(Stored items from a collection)
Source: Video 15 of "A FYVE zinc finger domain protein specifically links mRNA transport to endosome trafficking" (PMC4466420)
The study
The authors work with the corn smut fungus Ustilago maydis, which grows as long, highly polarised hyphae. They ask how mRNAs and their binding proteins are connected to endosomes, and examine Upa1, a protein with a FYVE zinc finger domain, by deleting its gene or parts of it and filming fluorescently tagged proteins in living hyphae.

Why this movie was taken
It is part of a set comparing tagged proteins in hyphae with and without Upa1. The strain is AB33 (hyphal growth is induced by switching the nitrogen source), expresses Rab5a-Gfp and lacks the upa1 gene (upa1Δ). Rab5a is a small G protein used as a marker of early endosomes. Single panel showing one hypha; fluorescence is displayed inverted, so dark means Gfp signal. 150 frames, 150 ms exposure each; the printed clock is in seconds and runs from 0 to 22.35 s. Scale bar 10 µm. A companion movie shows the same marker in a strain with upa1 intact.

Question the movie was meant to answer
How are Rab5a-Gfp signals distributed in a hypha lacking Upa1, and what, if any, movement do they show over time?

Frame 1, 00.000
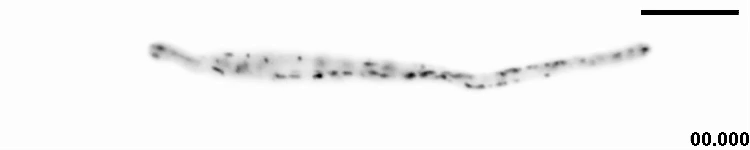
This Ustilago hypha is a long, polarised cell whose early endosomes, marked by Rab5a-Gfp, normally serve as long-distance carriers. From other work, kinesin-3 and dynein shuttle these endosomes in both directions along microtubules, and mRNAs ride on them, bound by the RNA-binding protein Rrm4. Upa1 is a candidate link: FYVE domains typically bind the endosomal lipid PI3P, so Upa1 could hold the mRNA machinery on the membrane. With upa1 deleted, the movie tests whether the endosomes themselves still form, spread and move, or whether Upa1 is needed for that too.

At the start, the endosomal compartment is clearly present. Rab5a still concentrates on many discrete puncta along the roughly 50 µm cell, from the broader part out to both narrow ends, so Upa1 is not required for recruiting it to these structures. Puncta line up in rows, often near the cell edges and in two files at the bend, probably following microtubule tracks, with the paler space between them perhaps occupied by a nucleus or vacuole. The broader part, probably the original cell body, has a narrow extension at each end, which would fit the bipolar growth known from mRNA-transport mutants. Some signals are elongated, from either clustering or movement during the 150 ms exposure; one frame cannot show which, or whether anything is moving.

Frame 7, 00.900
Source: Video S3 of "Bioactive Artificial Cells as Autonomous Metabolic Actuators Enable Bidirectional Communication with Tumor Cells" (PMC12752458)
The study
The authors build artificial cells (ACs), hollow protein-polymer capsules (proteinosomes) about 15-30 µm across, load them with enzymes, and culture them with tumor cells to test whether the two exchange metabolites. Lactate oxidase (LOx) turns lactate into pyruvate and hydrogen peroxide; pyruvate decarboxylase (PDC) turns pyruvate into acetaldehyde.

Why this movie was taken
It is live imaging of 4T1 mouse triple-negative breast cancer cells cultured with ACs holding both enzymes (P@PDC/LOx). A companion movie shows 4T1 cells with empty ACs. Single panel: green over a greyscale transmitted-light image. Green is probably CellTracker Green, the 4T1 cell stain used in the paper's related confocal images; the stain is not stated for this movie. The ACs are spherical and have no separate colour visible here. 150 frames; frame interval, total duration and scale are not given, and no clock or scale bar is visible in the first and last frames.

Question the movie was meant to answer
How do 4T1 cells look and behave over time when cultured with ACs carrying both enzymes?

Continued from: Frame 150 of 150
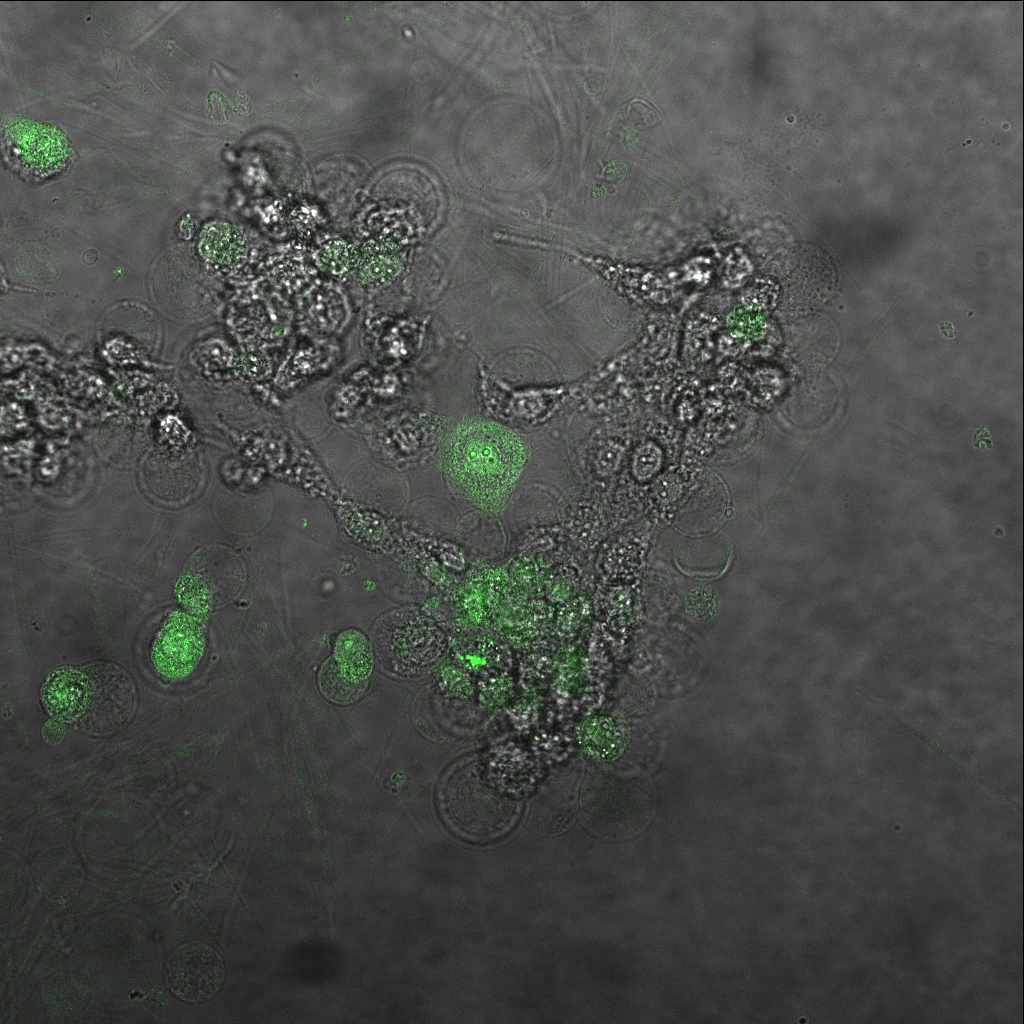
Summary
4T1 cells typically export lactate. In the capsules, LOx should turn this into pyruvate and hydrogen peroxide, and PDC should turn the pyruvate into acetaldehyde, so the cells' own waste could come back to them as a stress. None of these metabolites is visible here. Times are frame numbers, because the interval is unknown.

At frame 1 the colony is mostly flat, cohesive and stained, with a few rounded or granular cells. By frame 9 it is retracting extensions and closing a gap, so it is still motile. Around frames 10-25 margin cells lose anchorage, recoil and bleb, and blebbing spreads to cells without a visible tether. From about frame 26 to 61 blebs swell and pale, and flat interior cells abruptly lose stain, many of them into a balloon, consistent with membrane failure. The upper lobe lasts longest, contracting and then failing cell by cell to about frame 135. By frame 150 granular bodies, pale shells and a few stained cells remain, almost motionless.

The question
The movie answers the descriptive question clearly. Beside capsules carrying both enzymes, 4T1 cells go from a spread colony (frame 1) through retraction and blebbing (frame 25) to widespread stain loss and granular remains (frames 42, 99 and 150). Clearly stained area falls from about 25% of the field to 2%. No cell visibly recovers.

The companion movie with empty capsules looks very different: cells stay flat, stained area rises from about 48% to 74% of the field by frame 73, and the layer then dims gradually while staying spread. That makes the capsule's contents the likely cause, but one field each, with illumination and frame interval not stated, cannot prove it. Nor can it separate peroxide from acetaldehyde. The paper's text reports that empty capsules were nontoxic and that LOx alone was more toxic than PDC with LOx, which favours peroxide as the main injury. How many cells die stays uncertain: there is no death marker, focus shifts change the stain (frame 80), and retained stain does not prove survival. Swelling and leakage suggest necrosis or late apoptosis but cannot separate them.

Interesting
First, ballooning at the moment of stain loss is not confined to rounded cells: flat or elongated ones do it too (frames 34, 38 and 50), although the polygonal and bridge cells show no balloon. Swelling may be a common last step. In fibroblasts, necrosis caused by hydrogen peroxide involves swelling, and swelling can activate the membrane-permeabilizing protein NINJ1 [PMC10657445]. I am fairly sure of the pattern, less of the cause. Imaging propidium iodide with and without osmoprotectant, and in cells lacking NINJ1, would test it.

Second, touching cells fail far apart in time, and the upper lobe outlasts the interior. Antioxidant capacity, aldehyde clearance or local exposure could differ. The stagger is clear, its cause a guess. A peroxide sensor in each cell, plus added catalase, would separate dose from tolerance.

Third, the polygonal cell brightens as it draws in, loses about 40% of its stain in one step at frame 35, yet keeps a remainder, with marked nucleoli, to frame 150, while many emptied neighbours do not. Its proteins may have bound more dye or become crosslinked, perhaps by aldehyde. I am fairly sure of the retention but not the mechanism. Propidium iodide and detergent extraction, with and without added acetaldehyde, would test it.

• _Task instructions_:
Copy out every line in the records where the word "Video" is found.

• _Solution_:
Source: Video 15 of "A FYVE zinc finger domain protein specifically links mRNA transport to endosome trafficking" (PMC4466420)
Source: Video S3 of "Bioactive Artificial Cells as Autonomous Metabolic Actuators Enable Bidirectional Communication with Tumor Cells" (PMC12752458)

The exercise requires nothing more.